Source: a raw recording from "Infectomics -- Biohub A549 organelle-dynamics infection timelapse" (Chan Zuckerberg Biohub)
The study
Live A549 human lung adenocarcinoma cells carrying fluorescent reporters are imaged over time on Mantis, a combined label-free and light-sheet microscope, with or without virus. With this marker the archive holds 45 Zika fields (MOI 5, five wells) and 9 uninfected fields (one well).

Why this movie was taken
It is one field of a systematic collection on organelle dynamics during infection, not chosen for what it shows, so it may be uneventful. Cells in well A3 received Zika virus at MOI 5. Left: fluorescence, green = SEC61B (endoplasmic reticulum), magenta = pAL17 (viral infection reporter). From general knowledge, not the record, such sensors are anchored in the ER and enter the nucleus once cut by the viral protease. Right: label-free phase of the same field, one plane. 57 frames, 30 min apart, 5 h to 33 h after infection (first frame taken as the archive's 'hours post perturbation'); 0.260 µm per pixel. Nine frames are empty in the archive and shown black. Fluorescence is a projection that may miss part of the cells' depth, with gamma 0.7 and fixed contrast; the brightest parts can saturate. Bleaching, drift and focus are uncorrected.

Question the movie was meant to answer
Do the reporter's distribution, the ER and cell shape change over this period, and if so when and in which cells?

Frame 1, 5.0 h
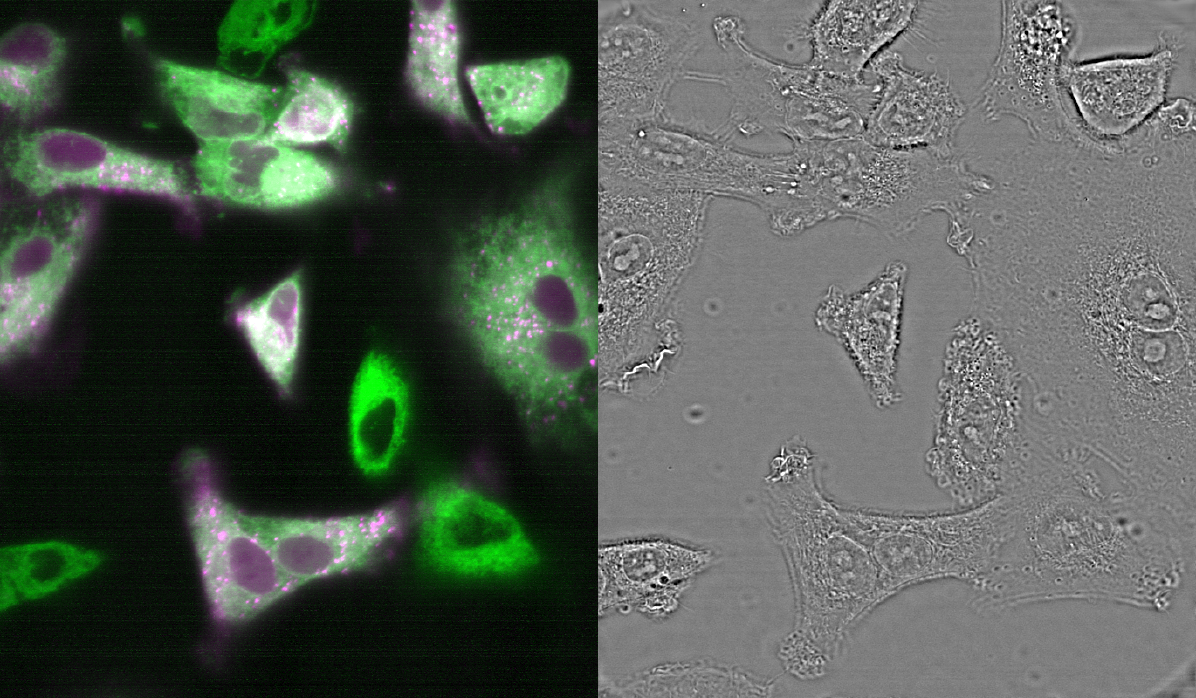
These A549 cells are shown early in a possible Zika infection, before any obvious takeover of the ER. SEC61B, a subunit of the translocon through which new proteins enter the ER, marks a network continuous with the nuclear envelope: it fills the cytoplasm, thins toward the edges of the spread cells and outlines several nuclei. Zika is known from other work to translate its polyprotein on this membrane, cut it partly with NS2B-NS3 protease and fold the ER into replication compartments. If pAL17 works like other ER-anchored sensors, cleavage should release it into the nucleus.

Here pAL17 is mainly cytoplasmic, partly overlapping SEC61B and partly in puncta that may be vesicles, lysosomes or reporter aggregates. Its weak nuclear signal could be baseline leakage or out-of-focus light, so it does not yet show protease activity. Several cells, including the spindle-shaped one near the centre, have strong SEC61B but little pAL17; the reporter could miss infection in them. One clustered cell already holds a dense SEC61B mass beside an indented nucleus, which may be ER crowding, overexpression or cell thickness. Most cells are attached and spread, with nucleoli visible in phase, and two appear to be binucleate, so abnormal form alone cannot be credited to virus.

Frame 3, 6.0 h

## WHAT THIS TASK INVOLVES
Omitting all pictures, copy the preceding entries without any alteration.

## SOLUTION FOR THIS TASK
Source: a raw recording from "Infectomics -- Biohub A549 organelle-dynamics infection timelapse" (Chan Zuckerberg Biohub)
The study
Live A549 human lung adenocarcinoma cells carrying fluorescent reporters are imaged over time on Mantis, a combined label-free and light-sheet microscope, with or without virus. With this marker the archive holds 45 Zika fields (MOI 5, five wells) and 9 uninfected fields (one well).

Why this movie was taken
It is one field of a systematic collection on organelle dynamics during infection, not chosen for what it shows, so it may be uneventful. Cells in well A3 received Zika virus at MOI 5. Left: fluorescence, green = SEC61B (endoplasmic reticulum), magenta = pAL17 (viral infection reporter). From general knowledge, not the record, such sensors are anchored in the ER and enter the nucleus once cut by the viral protease. Right: label-free phase of the same field, one plane. 57 frames, 30 min apart, 5 h to 33 h after infection (first frame taken as the archive's 'hours post perturbation'); 0.260 µm per pixel. Nine frames are empty in the archive and shown black. Fluorescence is a projection that may miss part of the cells' depth, with gamma 0.7 and fixed contrast; the brightest parts can saturate. Bleaching, drift and focus are uncorrected.

Question the movie was meant to answer
Do the reporter's distribution, the ER and cell shape change over this period, and if so when and in which cells?

Frame 1, 5.0 h
These A549 cells are shown early in a possible Zika infection, before any obvious takeover of the ER. SEC61B, a subunit of the translocon through which new proteins enter the ER, marks a network continuous with the nuclear envelope: it fills the cytoplasm, thins toward the edges of the spread cells and outlines several nuclei. Zika is known from other work to translate its polyprotein on this membrane, cut it partly with NS2B-NS3 protease and fold the ER into replication compartments. If pAL17 works like other ER-anchored sensors, cleavage should release it into the nucleus.

Here pAL17 is mainly cytoplasmic, partly overlapping SEC61B and partly in puncta that may be vesicles, lysosomes or reporter aggregates. Its weak nuclear signal could be baseline leakage or out-of-focus light, so it does not yet show protease activity. Several cells, including the spindle-shaped one near the centre, have strong SEC61B but little pAL17; the reporter could miss infection in them. One clustered cell already holds a dense SEC61B mass beside an indented nucleus, which may be ER crowding, overexpression or cell thickness. Most cells are attached and spread, with nucleoli visible in phase, and two appear to be binucleate, so abnormal form alone cannot be credited to virus.

Frame 3, 6.0 h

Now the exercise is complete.